» Task requirements:
Show all lines of the listing that contain the word "differentiation".

━━━━━ Extracted information ━━━━━

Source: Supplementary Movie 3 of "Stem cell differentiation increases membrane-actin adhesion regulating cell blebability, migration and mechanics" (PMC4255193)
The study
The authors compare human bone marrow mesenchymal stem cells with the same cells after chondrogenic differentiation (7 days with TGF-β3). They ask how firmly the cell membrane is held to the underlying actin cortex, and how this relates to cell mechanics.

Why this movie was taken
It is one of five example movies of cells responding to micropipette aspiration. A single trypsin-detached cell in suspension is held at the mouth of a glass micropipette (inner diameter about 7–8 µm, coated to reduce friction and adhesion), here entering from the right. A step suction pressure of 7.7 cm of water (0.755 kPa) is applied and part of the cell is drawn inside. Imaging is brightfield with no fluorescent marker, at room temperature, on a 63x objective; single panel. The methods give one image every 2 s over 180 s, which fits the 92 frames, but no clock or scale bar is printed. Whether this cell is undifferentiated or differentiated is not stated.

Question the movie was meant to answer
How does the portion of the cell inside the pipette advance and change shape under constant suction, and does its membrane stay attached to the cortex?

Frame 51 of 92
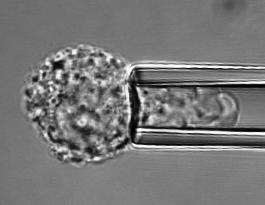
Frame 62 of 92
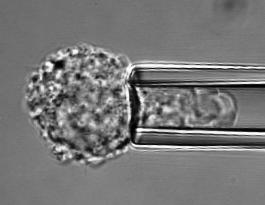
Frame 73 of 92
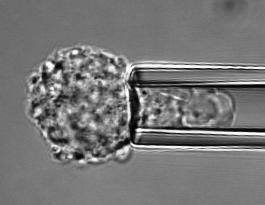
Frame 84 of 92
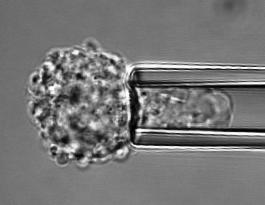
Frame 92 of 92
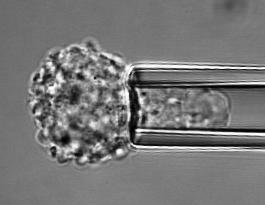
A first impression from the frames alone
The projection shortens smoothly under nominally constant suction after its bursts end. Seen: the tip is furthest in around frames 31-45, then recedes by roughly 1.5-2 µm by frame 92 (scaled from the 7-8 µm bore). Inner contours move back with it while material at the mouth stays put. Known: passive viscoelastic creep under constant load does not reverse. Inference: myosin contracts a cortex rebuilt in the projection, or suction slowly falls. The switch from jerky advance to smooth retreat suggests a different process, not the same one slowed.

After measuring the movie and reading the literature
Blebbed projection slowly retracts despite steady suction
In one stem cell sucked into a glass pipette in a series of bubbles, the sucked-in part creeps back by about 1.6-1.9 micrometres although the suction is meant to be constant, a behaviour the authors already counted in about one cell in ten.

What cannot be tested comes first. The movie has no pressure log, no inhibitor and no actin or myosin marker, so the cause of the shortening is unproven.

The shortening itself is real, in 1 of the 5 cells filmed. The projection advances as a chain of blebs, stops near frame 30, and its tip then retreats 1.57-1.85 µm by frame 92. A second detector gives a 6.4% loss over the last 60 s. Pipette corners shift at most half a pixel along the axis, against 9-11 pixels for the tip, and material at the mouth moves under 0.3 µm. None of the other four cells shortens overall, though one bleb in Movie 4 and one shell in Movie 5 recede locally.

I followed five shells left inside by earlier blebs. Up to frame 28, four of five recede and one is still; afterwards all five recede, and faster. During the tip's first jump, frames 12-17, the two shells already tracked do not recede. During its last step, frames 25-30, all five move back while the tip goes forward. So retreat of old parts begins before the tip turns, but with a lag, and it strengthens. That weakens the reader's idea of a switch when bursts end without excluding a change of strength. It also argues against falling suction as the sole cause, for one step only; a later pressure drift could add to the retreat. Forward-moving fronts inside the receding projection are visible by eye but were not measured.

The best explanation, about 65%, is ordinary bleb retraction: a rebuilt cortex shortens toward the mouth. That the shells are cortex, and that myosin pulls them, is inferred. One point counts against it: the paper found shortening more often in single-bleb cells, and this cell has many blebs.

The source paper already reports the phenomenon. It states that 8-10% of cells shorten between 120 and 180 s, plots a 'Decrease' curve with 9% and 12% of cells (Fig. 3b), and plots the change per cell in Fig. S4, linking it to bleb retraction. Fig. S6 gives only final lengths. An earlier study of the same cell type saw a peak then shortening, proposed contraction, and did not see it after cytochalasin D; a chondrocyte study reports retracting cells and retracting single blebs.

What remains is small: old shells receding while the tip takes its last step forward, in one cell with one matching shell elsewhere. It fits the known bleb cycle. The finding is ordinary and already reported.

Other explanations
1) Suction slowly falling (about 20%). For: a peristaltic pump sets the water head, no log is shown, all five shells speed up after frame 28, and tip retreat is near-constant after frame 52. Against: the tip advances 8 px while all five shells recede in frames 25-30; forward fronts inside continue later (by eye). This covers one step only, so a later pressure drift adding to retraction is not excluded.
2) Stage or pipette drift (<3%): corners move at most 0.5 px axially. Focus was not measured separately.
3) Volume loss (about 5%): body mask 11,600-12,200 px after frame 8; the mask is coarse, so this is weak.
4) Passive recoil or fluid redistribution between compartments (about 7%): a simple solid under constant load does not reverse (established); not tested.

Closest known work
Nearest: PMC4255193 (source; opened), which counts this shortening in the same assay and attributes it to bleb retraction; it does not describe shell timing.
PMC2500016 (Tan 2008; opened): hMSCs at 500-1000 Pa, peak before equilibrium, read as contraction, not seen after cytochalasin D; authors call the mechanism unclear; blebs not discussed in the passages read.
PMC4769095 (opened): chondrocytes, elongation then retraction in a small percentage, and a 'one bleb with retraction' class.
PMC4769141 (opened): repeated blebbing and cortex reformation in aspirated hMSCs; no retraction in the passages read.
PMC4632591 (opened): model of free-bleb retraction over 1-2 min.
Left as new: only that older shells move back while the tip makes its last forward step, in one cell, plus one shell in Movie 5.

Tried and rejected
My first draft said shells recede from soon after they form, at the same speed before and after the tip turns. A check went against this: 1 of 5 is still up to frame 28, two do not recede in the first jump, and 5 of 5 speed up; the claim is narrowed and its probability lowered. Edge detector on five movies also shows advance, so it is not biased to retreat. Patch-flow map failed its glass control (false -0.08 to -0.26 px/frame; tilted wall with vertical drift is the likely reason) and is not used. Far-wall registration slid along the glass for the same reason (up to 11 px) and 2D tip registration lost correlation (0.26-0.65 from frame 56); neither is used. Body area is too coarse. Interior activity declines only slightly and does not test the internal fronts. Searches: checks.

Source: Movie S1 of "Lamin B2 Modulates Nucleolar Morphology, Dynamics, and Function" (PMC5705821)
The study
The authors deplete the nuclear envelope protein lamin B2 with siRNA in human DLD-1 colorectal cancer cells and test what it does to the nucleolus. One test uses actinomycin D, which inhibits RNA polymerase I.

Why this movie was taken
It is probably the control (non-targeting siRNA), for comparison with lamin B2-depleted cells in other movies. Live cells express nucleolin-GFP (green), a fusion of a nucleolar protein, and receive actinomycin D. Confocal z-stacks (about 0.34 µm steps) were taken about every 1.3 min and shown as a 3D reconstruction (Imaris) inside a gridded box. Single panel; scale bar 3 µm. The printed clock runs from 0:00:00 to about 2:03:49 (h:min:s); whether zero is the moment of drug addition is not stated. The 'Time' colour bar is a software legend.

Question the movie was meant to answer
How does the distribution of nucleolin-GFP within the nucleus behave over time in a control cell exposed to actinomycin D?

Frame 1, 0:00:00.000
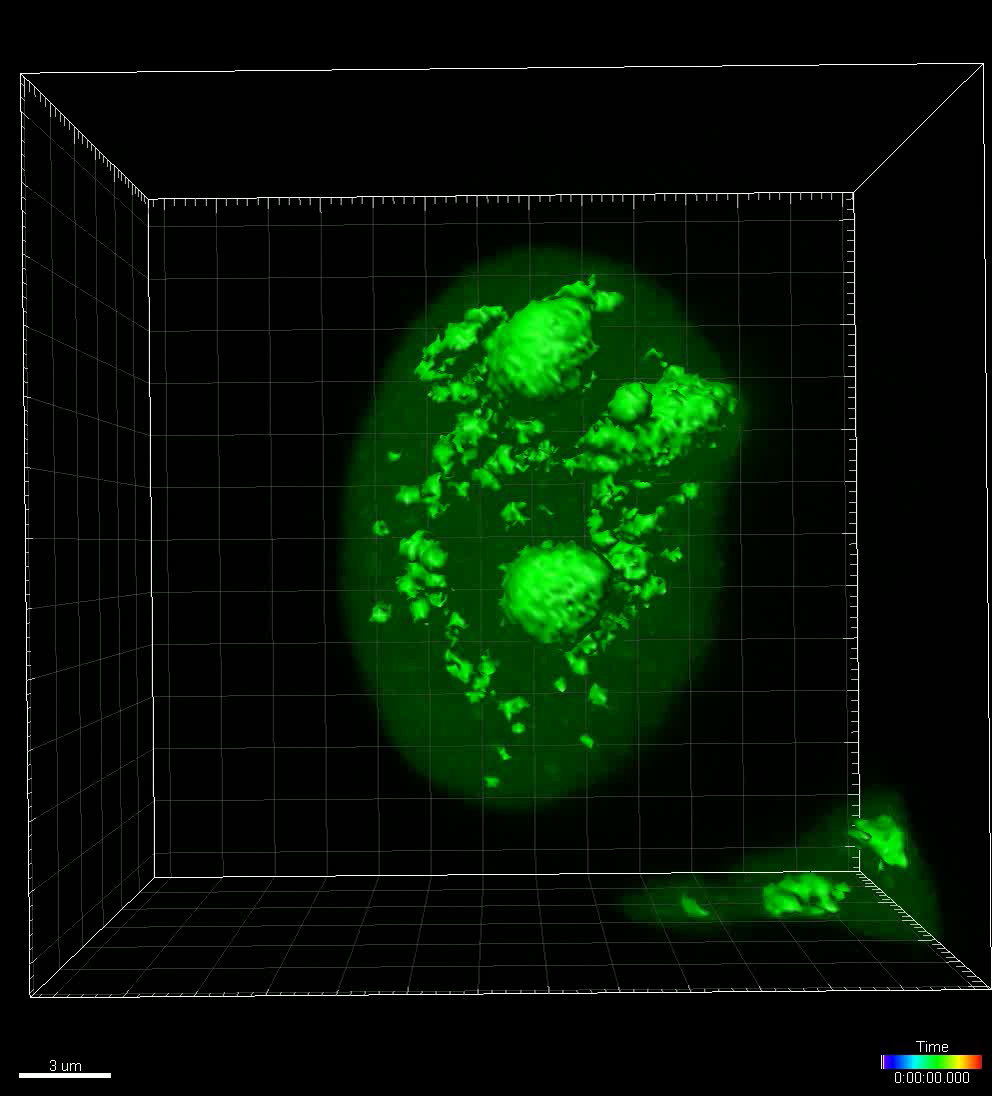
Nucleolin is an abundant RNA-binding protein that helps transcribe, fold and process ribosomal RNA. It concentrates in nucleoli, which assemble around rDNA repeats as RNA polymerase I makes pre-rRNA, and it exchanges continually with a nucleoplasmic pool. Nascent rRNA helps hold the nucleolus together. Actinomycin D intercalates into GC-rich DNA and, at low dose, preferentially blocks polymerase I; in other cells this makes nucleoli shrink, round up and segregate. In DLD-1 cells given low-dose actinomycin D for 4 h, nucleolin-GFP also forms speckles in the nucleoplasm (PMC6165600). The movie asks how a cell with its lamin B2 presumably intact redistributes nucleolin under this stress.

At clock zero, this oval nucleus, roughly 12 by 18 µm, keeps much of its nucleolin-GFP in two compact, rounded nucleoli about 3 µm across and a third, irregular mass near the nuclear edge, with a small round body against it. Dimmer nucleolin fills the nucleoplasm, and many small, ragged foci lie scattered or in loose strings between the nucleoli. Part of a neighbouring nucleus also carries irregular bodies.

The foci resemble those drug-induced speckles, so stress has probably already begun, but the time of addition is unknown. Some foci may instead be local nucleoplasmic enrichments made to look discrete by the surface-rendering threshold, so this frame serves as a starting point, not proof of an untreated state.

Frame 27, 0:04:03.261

━━━━━

» Your solution:
Source: Supplementary Movie 3 of "Stem cell differentiation increases membrane-actin adhesion regulating cell blebability, migration and mechanics" (PMC4255193)
The authors compare human bone marrow mesenchymal stem cells with the same cells after chondrogenic differentiation (7 days with TGF-β3). They ask how firmly the cell membrane is held to the underlying actin cortex, and how this relates to cell mechanics.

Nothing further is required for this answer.